Doctoral Program in Pharmacy, Faculty of Pharmacy, Padjadjaran University, Sumedang 45363, West Java, Indonesia.
Faculty of Pharmacy, Bhakti Kencana University, Bandung 40614, West Java, Indonesia.
Med Sci (Basel). 2023 Aug 15;11(3):50. doi: 10.3390/medsci11030050.
Type 2 diabetes mellitus (T2DM) is the world's most common metabolic disease. The development of T2DM is mainly caused by a combination of two factors: the failure of insulin secretion by the pancreatic β-cells and the inability of insulin-sensitive tissues to respond to insulin (insulin resistance); therefore, the disease is indicated by a chronic increase in blood glucose. T2DM patients can be treated with mono- or combined therapy using oral antidiabetic drugs and insulin-replaced agents; however, the medication often leads to various discomforts, such as abdominal pain, diarrhea or constipation, nausea and vomiting, and hypersensitivity reactions. A biguanide drug, metformin, has been used as a first-line drug to reduce blood sugar levels. Sulfonylureas work by blocking the ATP-sensitive potassium channel, directly inducing the release of insulin from pancreatic β-cells and thus decreasing blood glucose concentrations. However, the risk of the failure of sulfonylurea as a monotherapy agent is greater than that of metformin or rosiglitazone (a thiazolidinedione drug). Sulfonylureas are used as the first-line drug of choice for DM patients who cannot tolerate metformin therapy. Other antidiabetic drugs, thiazolidinediones, work by activating the peroxisome proliferator-activated receptor gamma (PPARγ), decreasing the IR level, and increasing the response of β-cells towards the glucose level. However, thiazolidines may increase the risk of cardiovascular disease, weight gain, water retention, and edema. This review article aims to discuss case reports on the use of metformin, sulfonylureas, and thiazolidinediones in DM patients. The literature search was conducted on the PubMed database using the keywords 'metformin OR sulfonylureas OR thiazolidinediones AND case reports', filtered to 'free full text', 'case reports', and '10 years publication date'. In some patients, metformin may affect sleep quality and, in rare cases, leads to the occurrence of lactate acidosis; thus, patients taking this drug should be monitored for their kidney status, plasma pH, and plasma metformin level. Sulfonylureas and TZDs may cause a higher risk of hypoglycemia and weight gain or edema due to fluid retention. TZDs may be associated with risks of cardiovascular events in patients with concomitant T2DM and chronic obstructive pulmonary disease. Therefore, patients taking these drugs should be closely monitored for adverse effects.
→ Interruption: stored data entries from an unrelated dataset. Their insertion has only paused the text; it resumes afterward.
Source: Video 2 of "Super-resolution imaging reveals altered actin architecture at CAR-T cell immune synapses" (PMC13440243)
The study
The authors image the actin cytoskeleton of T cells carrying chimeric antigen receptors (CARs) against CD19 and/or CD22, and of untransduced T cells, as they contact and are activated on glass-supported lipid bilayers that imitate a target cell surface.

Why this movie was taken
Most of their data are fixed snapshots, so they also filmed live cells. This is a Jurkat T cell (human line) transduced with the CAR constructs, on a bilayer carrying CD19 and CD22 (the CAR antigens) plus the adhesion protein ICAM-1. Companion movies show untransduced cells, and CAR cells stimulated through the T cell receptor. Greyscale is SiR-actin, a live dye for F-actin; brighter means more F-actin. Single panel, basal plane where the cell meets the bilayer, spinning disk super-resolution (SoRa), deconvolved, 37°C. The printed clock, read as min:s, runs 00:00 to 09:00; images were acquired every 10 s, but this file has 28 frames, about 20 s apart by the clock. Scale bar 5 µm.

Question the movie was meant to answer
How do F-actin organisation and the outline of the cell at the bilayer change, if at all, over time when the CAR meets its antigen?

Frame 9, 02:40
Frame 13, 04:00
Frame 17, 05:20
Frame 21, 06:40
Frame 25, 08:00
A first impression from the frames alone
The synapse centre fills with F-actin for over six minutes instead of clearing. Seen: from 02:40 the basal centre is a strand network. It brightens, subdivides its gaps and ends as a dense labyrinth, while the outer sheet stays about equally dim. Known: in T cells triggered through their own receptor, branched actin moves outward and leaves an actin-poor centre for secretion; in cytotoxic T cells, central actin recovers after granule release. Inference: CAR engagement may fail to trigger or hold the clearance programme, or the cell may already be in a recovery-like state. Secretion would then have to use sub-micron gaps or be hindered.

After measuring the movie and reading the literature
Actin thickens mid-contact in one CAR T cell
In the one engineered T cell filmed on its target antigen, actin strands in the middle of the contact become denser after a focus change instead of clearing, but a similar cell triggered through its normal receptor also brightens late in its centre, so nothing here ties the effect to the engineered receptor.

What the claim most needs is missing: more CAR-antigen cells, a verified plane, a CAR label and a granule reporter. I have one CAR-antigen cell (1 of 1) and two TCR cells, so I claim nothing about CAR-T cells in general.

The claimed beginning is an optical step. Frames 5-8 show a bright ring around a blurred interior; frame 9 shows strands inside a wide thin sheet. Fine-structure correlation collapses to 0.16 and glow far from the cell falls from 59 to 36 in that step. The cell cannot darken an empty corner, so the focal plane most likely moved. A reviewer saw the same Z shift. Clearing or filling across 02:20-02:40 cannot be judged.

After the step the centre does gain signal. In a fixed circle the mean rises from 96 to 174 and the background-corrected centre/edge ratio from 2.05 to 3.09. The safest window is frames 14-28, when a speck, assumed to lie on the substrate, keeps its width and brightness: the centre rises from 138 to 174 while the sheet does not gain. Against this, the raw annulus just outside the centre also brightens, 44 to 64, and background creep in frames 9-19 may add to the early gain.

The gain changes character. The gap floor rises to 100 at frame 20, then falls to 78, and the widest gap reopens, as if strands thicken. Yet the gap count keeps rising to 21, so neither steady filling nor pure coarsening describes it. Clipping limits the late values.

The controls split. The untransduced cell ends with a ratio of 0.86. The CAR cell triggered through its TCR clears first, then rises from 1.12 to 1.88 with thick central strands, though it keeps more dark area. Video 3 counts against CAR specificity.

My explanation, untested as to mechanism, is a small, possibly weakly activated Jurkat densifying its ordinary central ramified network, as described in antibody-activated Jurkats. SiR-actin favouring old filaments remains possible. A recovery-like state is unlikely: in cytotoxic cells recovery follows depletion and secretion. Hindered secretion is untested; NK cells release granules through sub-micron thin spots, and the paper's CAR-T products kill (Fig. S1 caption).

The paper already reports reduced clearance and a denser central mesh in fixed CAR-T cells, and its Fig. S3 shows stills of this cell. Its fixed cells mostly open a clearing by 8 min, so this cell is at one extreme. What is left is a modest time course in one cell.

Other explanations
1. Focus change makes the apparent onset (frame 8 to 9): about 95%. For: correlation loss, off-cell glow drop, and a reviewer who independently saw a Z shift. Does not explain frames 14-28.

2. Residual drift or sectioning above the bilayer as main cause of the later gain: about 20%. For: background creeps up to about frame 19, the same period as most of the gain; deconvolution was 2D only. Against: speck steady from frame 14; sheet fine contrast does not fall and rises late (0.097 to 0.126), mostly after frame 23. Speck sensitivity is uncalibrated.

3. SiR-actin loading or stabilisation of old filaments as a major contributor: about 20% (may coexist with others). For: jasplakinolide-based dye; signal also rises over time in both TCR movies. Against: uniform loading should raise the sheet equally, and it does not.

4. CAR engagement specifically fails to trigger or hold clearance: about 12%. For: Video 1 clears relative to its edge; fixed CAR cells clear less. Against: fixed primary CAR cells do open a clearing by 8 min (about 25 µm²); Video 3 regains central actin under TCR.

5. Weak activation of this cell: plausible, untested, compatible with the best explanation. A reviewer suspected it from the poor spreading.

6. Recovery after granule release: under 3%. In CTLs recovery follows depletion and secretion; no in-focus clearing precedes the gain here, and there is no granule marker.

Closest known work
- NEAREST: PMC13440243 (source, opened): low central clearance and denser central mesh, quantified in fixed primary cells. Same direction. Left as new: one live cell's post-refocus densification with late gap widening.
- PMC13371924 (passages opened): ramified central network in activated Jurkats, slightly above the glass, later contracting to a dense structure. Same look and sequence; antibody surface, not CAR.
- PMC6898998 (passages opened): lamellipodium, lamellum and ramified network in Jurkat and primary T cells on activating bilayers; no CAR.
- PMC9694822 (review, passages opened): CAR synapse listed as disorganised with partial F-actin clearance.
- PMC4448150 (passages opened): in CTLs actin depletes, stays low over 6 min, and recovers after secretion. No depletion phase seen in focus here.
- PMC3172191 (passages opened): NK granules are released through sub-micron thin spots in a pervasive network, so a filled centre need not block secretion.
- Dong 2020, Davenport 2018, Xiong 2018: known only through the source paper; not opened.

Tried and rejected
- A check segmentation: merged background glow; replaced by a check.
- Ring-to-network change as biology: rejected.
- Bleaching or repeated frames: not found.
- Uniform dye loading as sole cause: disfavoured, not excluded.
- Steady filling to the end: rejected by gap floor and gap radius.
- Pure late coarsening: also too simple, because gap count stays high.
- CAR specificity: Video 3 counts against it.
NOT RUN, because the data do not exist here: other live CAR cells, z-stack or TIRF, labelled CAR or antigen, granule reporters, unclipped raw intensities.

2 型糖尿病(T2DM)是世界上最常见的代谢疾病。T2DM 的发展主要是由两个因素共同作用引起的:胰腺β细胞胰岛素分泌衰竭和胰岛素敏感组织对胰岛素的反应能力下降(胰岛素抵抗);因此,疾病表现为慢性血糖升高。T2DM 患者可以通过使用口服降糖药和胰岛素替代剂的单药或联合治疗进行治疗;然而,药物治疗常常会导致各种不适,如腹痛、腹泻或便秘、恶心和呕吐以及过敏反应。二甲双胍类药物二甲双胍已被用作降低血糖水平的一线药物。磺酰脲类药物通过阻断 ATP 敏感性钾通道,直接诱导胰腺β细胞释放胰岛素,从而降低血糖浓度。然而,磺酰脲类药物作为单一疗法的失败风险大于二甲双胍或罗格列酮(噻唑烷二酮类药物)。磺酰脲类药物被用作不能耐受二甲双胍治疗的 DM 患者的一线首选药物。其他降糖药物,噻唑烷二酮类,通过激活过氧化物酶体增殖物激活受体γ(PPARγ)起作用,降低 IR 水平,并增加β细胞对葡萄糖水平的反应。然而,噻唑烷二酮类药物可能会增加心血管疾病、体重增加、水潴留和水肿的风险。本文旨在讨论二甲双胍、磺酰脲类药物和噻唑烷二酮类药物在 DM 患者中的应用的病例报告。文献检索在 PubMed 数据库中进行,使用的关键词是“metformin OR sulfonylureas OR thiazolidinediones AND case reports”,筛选条件为“free full text”、“case reports”和“10 年出版日期”。在一些患者中,二甲双胍可能会影响睡眠质量,在极少数情况下会导致乳酸性酸中毒的发生;因此,服用这种药物的患者应监测其肾脏状况、血浆 pH 值和血浆二甲双胍水平。磺酰脲类药物和 TZDs 可能会因液体潴留而导致低血糖和体重增加或水肿的风险增加。TZDs 可能与同时患有 T2DM 和慢性阻塞性肺疾病的患者的心血管事件风险相关。因此,服用这些药物的患者应密切监测不良反应。